BEGIN

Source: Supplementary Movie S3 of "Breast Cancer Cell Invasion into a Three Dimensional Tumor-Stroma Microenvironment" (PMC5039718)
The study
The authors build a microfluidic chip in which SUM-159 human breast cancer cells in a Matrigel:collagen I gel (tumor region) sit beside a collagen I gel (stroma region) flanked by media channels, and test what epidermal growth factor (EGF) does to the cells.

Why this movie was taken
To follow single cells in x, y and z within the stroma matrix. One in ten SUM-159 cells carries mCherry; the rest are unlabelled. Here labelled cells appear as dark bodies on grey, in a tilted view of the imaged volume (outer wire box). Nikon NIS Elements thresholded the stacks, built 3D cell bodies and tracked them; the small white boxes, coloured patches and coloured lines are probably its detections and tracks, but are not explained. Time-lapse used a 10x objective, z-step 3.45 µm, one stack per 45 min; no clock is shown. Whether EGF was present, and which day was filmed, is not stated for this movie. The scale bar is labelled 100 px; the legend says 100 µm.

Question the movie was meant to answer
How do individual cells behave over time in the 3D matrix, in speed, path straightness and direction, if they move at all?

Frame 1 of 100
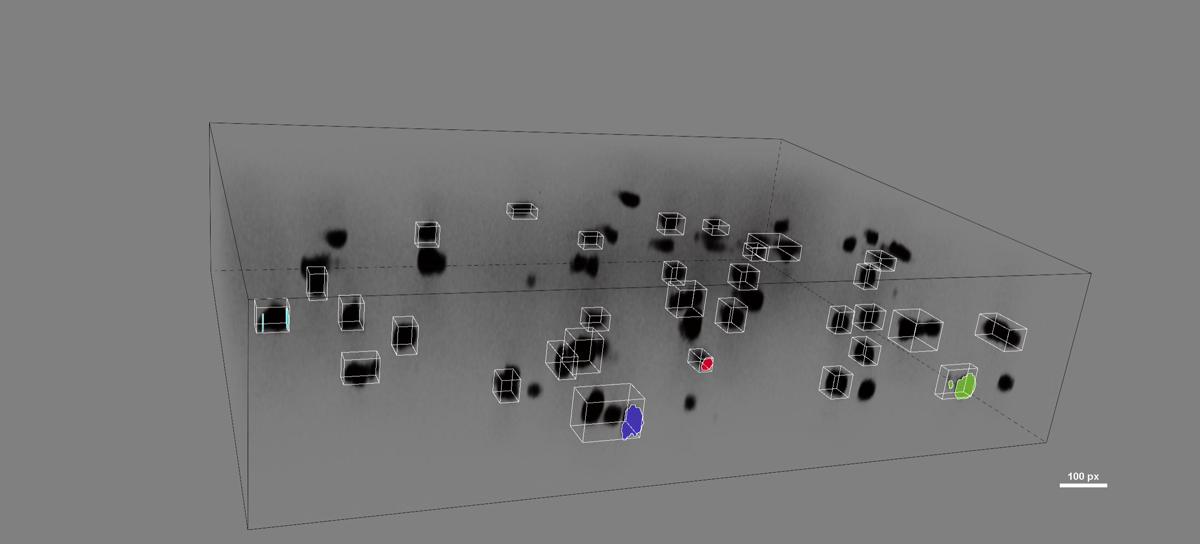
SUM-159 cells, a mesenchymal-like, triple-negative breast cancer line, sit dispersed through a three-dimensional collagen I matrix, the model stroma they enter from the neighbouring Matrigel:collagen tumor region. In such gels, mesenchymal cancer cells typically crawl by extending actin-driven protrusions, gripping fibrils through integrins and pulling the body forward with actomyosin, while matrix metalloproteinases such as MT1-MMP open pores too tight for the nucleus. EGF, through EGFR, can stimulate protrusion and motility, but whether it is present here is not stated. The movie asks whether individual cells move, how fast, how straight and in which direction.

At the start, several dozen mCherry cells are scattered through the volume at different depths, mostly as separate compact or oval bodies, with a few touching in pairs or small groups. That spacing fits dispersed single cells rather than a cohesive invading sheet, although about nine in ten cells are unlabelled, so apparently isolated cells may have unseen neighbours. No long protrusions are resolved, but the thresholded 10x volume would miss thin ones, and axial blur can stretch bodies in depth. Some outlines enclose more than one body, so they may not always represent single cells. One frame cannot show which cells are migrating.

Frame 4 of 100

END
BEGIN

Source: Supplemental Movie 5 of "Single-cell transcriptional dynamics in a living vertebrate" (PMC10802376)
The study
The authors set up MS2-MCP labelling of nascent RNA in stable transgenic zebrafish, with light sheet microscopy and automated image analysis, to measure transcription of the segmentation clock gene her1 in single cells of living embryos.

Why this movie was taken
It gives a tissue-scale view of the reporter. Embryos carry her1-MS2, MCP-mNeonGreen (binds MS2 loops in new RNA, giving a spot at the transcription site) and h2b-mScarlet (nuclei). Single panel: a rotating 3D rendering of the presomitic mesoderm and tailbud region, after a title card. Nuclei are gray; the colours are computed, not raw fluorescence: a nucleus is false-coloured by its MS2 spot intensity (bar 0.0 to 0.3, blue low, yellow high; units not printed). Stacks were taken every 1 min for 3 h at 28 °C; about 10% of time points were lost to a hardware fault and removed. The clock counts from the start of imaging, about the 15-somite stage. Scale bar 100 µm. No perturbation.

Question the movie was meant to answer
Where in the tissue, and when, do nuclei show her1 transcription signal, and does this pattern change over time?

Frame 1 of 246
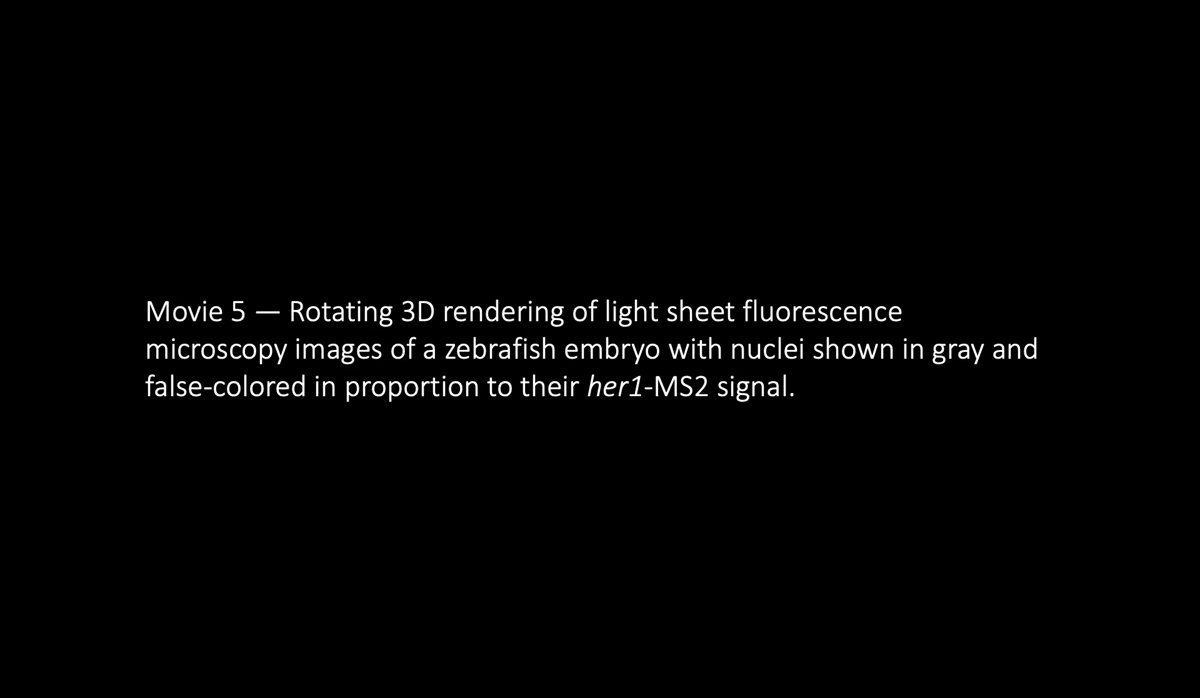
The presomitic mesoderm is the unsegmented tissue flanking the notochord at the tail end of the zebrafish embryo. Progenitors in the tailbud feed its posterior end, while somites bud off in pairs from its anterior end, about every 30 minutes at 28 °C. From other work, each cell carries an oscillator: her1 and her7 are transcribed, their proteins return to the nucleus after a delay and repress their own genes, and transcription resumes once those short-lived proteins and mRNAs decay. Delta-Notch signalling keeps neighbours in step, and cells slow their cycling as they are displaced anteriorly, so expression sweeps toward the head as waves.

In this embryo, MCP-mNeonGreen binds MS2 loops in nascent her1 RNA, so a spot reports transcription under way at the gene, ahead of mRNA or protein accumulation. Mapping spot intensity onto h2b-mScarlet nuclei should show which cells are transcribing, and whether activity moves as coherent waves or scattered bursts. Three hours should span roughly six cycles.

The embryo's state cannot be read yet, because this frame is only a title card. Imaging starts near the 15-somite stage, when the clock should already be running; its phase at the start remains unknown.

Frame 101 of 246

END
BEGIN

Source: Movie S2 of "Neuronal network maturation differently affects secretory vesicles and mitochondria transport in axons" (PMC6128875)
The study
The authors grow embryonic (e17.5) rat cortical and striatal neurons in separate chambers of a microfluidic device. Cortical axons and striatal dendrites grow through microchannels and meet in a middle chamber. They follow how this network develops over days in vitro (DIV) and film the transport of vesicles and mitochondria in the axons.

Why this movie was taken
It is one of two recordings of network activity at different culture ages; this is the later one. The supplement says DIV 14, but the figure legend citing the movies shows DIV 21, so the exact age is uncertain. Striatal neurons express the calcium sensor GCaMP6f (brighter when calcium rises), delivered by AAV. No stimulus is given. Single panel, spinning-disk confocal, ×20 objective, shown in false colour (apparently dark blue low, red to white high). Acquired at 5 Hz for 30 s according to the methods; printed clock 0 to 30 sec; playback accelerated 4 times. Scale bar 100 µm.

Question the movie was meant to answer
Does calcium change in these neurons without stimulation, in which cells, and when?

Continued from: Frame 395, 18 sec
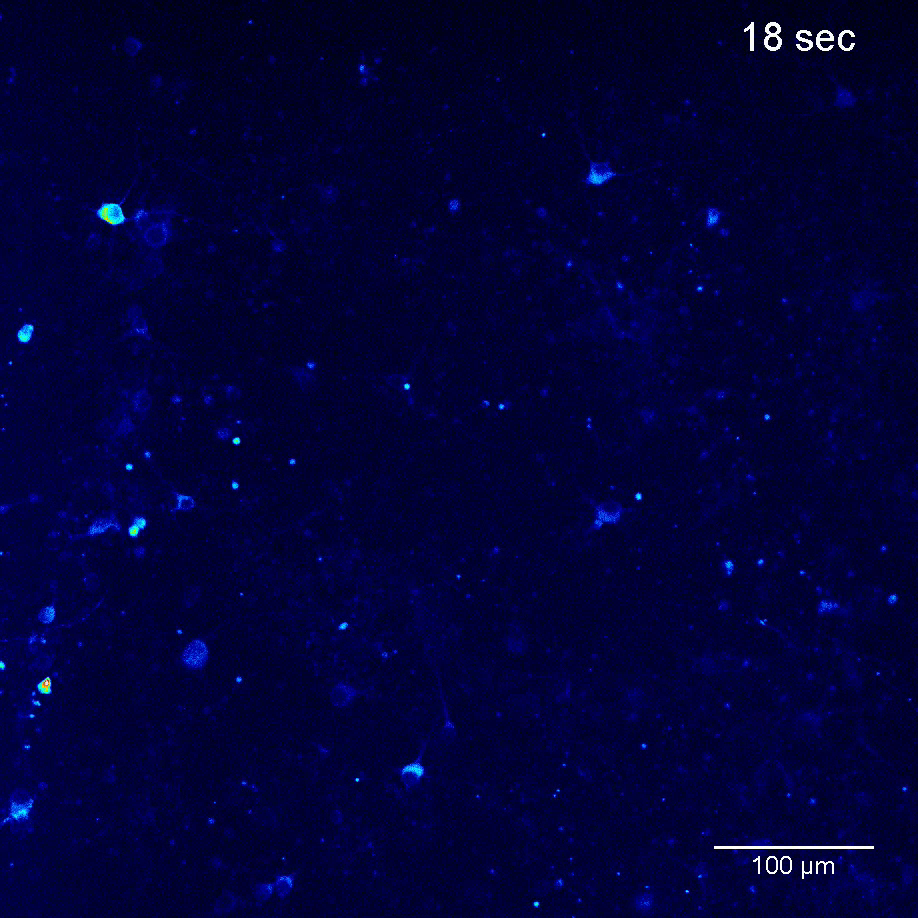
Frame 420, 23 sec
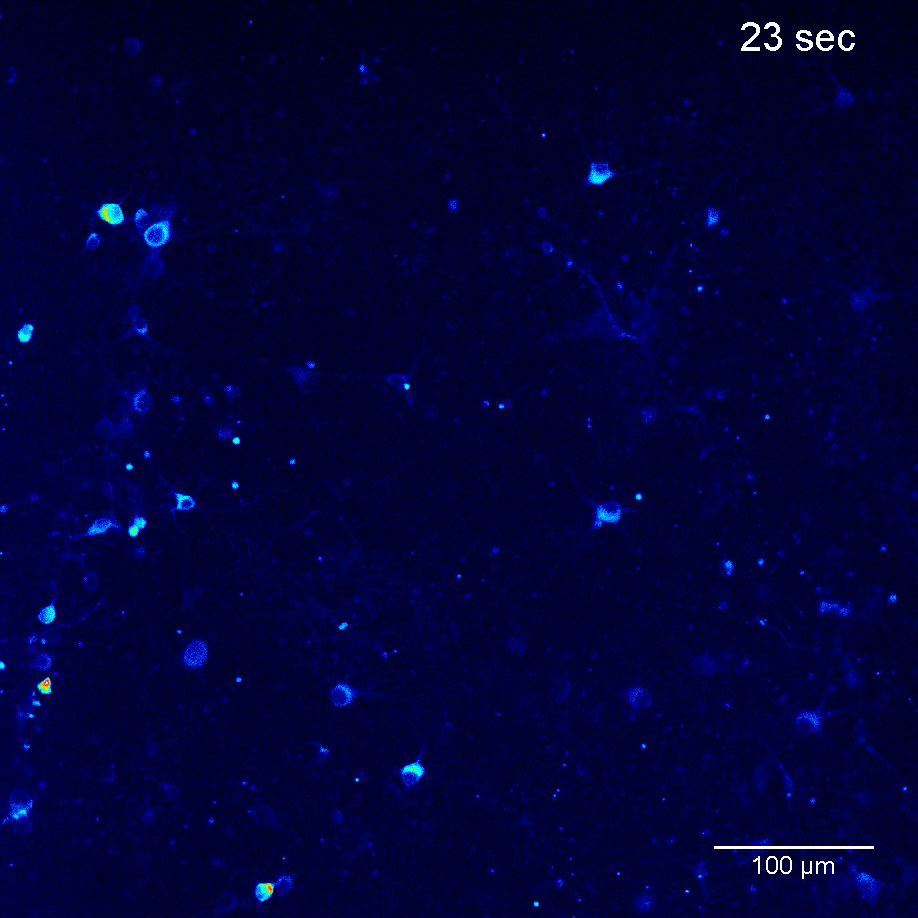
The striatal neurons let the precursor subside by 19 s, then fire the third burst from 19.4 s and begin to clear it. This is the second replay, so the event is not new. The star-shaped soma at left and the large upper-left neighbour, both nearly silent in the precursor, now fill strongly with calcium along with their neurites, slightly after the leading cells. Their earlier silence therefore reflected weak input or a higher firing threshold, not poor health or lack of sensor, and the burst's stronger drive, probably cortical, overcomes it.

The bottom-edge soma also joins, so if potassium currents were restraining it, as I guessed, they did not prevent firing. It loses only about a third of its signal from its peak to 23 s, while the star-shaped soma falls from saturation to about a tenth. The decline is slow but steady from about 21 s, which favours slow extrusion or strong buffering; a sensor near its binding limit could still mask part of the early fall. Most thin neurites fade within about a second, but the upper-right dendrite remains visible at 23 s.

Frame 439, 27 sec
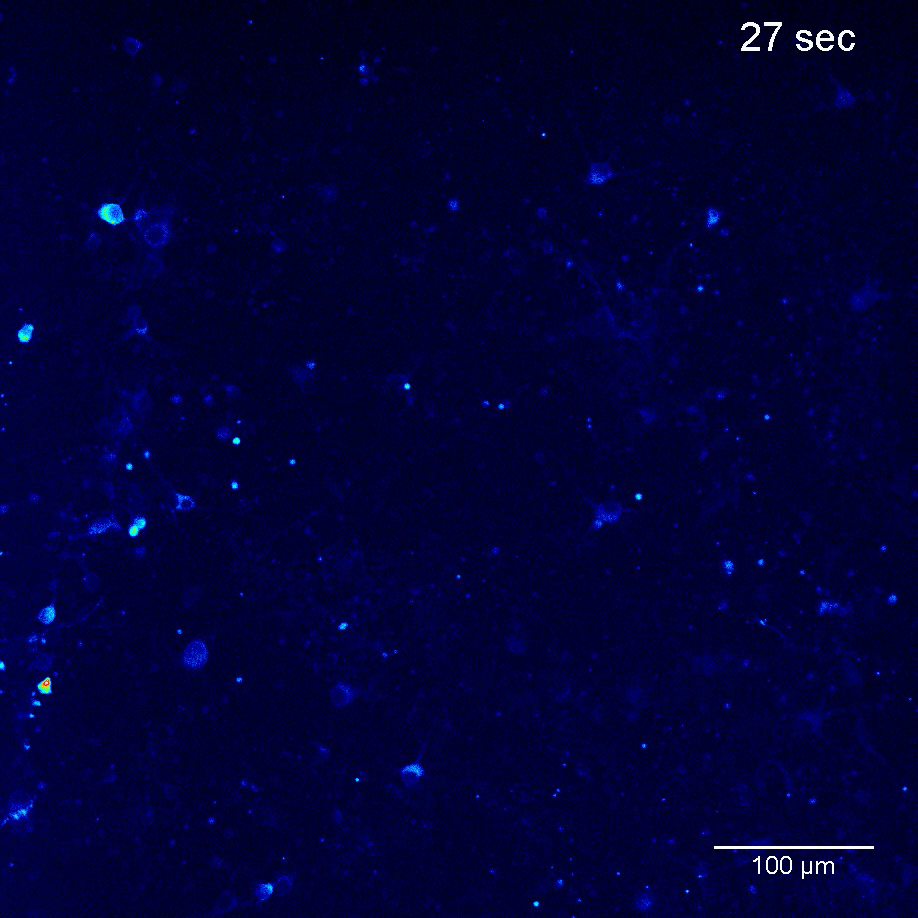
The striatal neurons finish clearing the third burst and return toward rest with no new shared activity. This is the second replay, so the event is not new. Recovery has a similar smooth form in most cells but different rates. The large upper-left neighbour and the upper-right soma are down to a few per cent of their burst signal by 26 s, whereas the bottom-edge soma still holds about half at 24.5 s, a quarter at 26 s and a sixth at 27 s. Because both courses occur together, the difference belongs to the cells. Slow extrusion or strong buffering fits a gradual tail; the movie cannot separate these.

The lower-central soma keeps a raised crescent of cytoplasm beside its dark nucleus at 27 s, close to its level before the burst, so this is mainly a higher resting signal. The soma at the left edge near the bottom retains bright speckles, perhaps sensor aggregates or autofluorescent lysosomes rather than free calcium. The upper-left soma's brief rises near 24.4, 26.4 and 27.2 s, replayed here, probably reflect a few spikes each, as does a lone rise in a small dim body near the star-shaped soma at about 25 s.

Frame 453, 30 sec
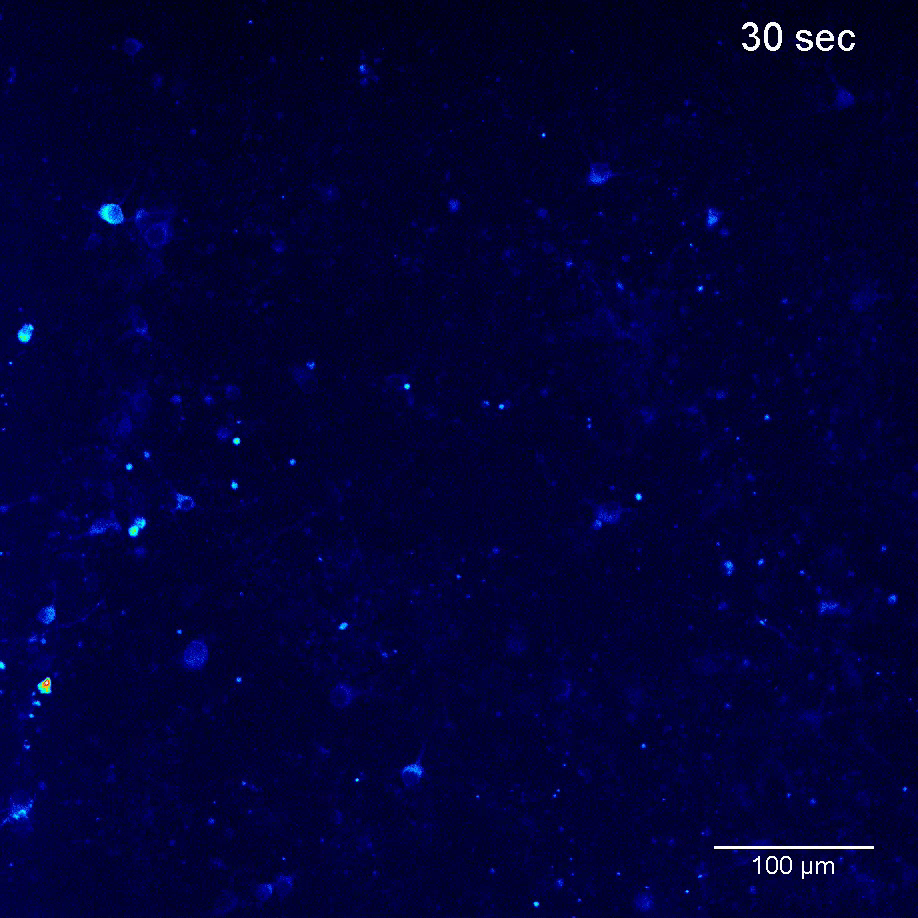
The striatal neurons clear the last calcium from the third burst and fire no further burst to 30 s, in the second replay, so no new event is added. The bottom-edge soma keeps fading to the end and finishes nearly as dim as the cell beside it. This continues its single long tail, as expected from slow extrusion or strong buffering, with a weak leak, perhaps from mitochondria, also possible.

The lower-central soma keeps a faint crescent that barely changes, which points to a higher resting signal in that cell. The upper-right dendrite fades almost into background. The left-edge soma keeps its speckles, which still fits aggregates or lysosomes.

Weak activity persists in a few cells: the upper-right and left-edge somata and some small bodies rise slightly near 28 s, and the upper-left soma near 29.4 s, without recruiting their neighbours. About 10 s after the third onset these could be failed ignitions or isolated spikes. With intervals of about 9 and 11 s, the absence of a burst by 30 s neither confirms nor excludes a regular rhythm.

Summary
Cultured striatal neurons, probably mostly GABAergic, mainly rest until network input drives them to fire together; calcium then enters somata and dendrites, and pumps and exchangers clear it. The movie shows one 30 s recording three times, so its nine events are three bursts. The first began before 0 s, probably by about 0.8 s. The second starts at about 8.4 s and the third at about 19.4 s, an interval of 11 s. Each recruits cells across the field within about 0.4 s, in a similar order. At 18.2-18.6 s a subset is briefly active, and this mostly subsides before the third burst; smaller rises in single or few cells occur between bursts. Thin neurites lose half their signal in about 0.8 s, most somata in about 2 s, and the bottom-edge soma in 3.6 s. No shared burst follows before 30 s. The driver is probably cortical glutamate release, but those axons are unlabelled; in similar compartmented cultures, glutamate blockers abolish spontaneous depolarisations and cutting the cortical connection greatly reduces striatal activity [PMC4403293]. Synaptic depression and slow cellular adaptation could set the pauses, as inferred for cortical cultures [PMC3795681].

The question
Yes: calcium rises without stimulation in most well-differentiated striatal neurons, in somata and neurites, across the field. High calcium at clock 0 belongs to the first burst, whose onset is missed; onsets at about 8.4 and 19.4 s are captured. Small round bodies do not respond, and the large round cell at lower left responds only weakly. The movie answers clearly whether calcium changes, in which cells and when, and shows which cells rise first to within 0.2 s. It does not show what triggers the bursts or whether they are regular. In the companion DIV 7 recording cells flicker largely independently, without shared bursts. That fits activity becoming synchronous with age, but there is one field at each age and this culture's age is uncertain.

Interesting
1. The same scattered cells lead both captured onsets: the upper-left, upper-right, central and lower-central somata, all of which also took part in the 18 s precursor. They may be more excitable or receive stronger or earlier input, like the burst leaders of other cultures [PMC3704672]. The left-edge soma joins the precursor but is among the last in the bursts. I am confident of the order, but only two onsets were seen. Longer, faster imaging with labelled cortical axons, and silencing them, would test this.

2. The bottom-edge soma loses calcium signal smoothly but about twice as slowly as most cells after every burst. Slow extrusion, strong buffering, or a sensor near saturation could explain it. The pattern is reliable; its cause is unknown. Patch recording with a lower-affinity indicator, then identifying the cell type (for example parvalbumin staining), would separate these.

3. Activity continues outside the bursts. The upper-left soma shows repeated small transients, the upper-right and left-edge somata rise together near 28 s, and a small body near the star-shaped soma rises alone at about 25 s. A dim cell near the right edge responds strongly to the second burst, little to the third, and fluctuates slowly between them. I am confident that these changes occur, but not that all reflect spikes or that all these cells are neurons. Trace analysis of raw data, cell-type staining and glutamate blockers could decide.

END

*GOAL OF THE EXERCISE:*
Return every line from the material that contains the word "Source".

*SOLUTION FOR THIS TASK:*
Source: Supplementary Movie S3 of "Breast Cancer Cell Invasion into a Three Dimensional Tumor-Stroma Microenvironment" (PMC5039718)
Source: Supplemental Movie 5 of "Single-cell transcriptional dynamics in a living vertebrate" (PMC10802376)
Source: Movie S2 of "Neuronal network maturation differently affects secretory vesicles and mitochondria transport in axons" (PMC6128875)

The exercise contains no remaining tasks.